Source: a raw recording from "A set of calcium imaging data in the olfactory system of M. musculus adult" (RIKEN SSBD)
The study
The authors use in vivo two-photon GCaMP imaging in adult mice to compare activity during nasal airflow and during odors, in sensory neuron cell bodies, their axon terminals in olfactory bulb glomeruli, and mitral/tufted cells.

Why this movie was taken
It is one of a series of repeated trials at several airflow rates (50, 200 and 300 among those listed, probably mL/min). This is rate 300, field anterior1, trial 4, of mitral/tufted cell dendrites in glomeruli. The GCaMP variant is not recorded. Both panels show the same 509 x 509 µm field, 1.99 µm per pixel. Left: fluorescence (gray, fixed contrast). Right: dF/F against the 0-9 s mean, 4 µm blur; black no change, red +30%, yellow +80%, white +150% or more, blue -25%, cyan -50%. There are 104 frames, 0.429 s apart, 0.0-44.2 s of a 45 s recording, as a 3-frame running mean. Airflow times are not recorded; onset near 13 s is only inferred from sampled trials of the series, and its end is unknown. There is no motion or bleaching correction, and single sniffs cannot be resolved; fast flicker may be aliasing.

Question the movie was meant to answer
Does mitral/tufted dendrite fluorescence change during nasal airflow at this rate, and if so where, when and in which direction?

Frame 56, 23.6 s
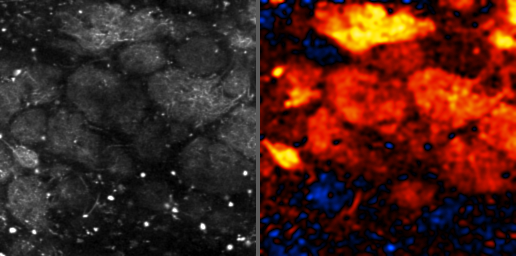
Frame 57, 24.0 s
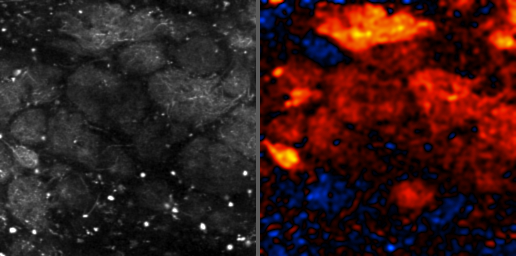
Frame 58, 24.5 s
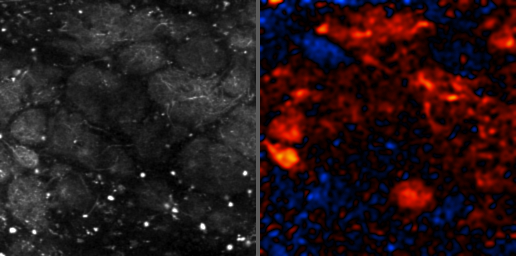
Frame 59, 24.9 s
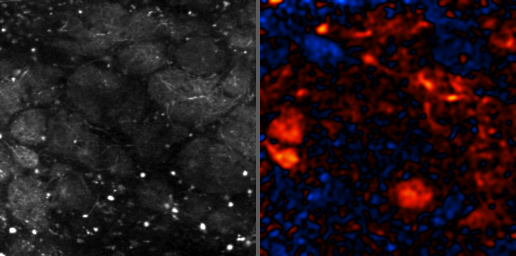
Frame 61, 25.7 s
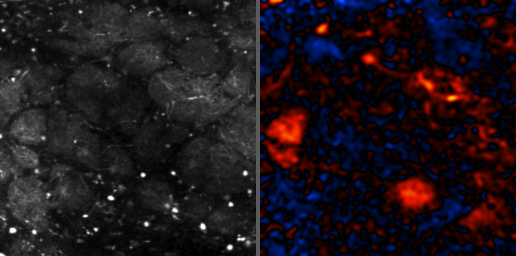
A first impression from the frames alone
A near-silent glomerulus gives a slow off response that outlasts the probable airflow. Frames: this unit stays near +5-10% on the plateau while its neighbours are strongly excited. It turns upward at 23.6 s, as the others begin to fall, climbs to about +45% near 28.8 s, and is still +15-20% at 41.6-42.5 s. The rise fills one glomerulus with a sharp edge, so residual signal or spillover from fading neighbours cannot explain it. Notes: it stayed within about 3% of its mean before airflow, and the rise recurs in the three repeats. Inference: the tufts are excited by airflow ending, through offset-driven sensory input, disinhibition or rebound. The slow ramp and long tail suggest a self-sustaining or slowly disinhibited process rather than a brief rebound. GCaMP decay cannot produce a rise.

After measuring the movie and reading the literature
One glomerulus brightens when nasal airflow probably stops
In the smell centre of a living mouse, one round cluster of output-cell dendrites stays almost quiet while air is probably flowing through the nose and brightens as its neighbours switch off, in all six trials opened of this one field, though what triggers it could not be tested.

The tests that would settle the cause are missing: no trial changes flow duration, none lacks airflow, and there are no flow or breathing traces. What follows is a pattern in one glomerulus, in one field, probably one mouse.

A glomerulus is where one receptor type's sensory axons meet the dendritic tufts of mitral and tufted cells. Most tufts here brighten near 13 s and dim together near 23.6 s. One round unit at the left border does the opposite. It sits about 5% above baseline on the plateau, departs from frame 56, reaches +54% at 28.8 s and is still +19% at 38-44 s.

It repeats in 6 of 6 trials: +45 to +53% at rate 300 (four), +39% at 200 (one), +22% at 50 (one). The step near 24 s exceeds every one of 18 pre-flow windows in each trial. The long tail holds in 5 of 5 trials at rates 200-300 but not clearly at 50.

The first reader's description needs correction. The rise has a fast step to 40% by 25.3 s, then a hump near 29 s. There is also a 16-24% bump at onset in all six trials, partly spillover.

Could processing have made it? The 3-frame mean blurs timing by about a frame but cannot create a lasting rise; the common baseline and blur cannot reverse its sign; the region was chosen from the main movie but holds in five others. Focus change is unlikely: the late image is the unit's own texture scaled up, control disks keep theirs, and bright puncta are stable.

Rate 50 is informative but narrower than it first looked. The adjacent and central neighbours were within 4% of baseline from about 19 s, yet the unit rose, so it does not mirror them. But three other regions fell at the same moment, so disinhibition from active glomeruli remains open, and the trace creeps up slightly before 23 s, as a delayed response to onset might. Hidden suppression during flow is suggested by ring correction at rates 200-300 and absent at 50.

Most likely this is a response to airflow ending (about 75%, inferred). Whether it comes from the nose, breathing or bulb circuits is untested, and a self-sustaining process is not supported. Some other units also brighten afterward, but in 4 or 5 of 6 trials, mixed at low rate.

Nearest opened paper: PMC3578271, odor OFF responses in juxtaglomerular cells, with the duration test. What is left is a whole M/T tuft doing this around airflow. The probable source, Iwata et al. 2017, could not be opened, so it may already plot this.

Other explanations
1) Spillover or residual neighbour light: rejected for the rise (opposite sign, edge profile, rate 50 with the adjacent neighbour flat); it contributes to the onset bump and plateau. 
2) Focus or motion: unlikely (<3%). Shift at most 0.3 px, puncta stable. Late image is the unit's own baseline texture multiplied 1.33-1.57 with intercept near 0 at rates 200-300 (1.13 with +0.014 at rate 50). Against: texture correlation in the unit falls to 0.86-0.92, but four of five control disks stay 0.91-0.99. 
3) Delayed response to onset at about 10.5 s: about 20%, not testable because all trials appear to have the same duration. For it: at rate 50 the trace creeps from 3% at 21.5 s to 7% at 22.8 s, before the main rise, with a half-rise at 24.42 s. 
4) Rebound from hidden suppression: ring correction gives -13 to -21% on the plateau at rates 200-300 but only -0.9% at rate 50, where the rise still occurs; the ring probably overcorrects. 
5) Disinhibition as active glomeruli fall: not excluded. The adjacent and central neighbours are not needed at rate 50, but three other regions fall then, and unseen glomeruli may too. The response grading with rate (22, 39, 45-53%) fits this and most rivals. 
6) Breathing change after flow: cannot tell. PMC3610170 reports apparent offset responses from sniff bursts in awake mice; field median late change is only +0.7 to +2.2%, so it would have to be glomerulus-specific.

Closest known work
Nearest: PMC3578271 (opened at passages): juxtaglomerular neurons with calcium OFF responses, shown by three odor durations to follow offset. Same: a glomerular-layer rise near stimulus end. Differs: single local cells, odor, and the decisive duration test, which is missing here. Left as new: a whole M/T tuft, nominal airflow rather than odor, two-phase course of 10-20 s at higher rates. 
PMC8059884 (opened at passages): slow, prolonged and suppressive glutamate and calcium signals at M/T tufts; M/T suppression usually accompanied by reduced glutamate. No airflow OFF in passages read. 
PMC13116878 (opened at passages): basal and airflow-driven glomerular activity; cites Iwata 2017 for airflow responses in about 50% of glomeruli in OSN axons and about 80% in mitral dendrites. 
PMC3027679 (opened at passages): deodorised nasal airflow on/off in rat M/T cells, 12 of 45 air-sensitive; no OFF excitation in passages read. 
PMC6597857 (opened at passages): clean-air inhalation excites or suppresses some tufted cells; small post-odor transients put down to odor clearance. 
PMC3610170 (opened at passages): sniff bursts at offset.

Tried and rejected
Rejected as explanations of the rise: spillover, lateral drift, gain or bleaching step, duplicated frames, spontaneous pre-flow fluctuation (step exceeds all 18 pre-flow windows in 6 of 6 trials). Ring subtraction as proof of hidden suppression: rejected, overcorrects. 
Withdrawn after re-check: my claim that at rate 50 no in-field activity needs to collapse; three regions fall then. Also withdrawn: post-flow excitation as a general property of several glomeruli. In other units the pattern is mixed: (155,195) exceeds its plateau late in 4 of 6 trials (all rate 300; not at 200, and 71 to 21% at 50); (220,218) dips 7-14% then rises 26-32% in 5 of 6 (at 50 +12 and +12, sd 9); (65,195) dips 6-17% then rises 6-15% in 5 of 6 (not at 50). 
Not possible: duration change, no-flow trial. Trials 300_1 and 200_4 are displaced by 3-4 px and were registered. A check returned no output and was rerun. Searches used up (a check refused).

PROBLEM TO SOLVE
Nothing but the lines above, starting at the line that contains "Question the movie was meant to answer" and ending at the line that contains "Frame 61, 25.7 s", should be given again, exactly and without the pictures.

SOLVED PROBLEM
Question the movie was meant to answer
Does mitral/tufted dendrite fluorescence change during nasal airflow at this rate, and if so where, when and in which direction?

Frame 56, 23.6 s
Frame 57, 24.0 s
Frame 58, 24.5 s
Frame 59, 24.9 s
Frame 61, 25.7 s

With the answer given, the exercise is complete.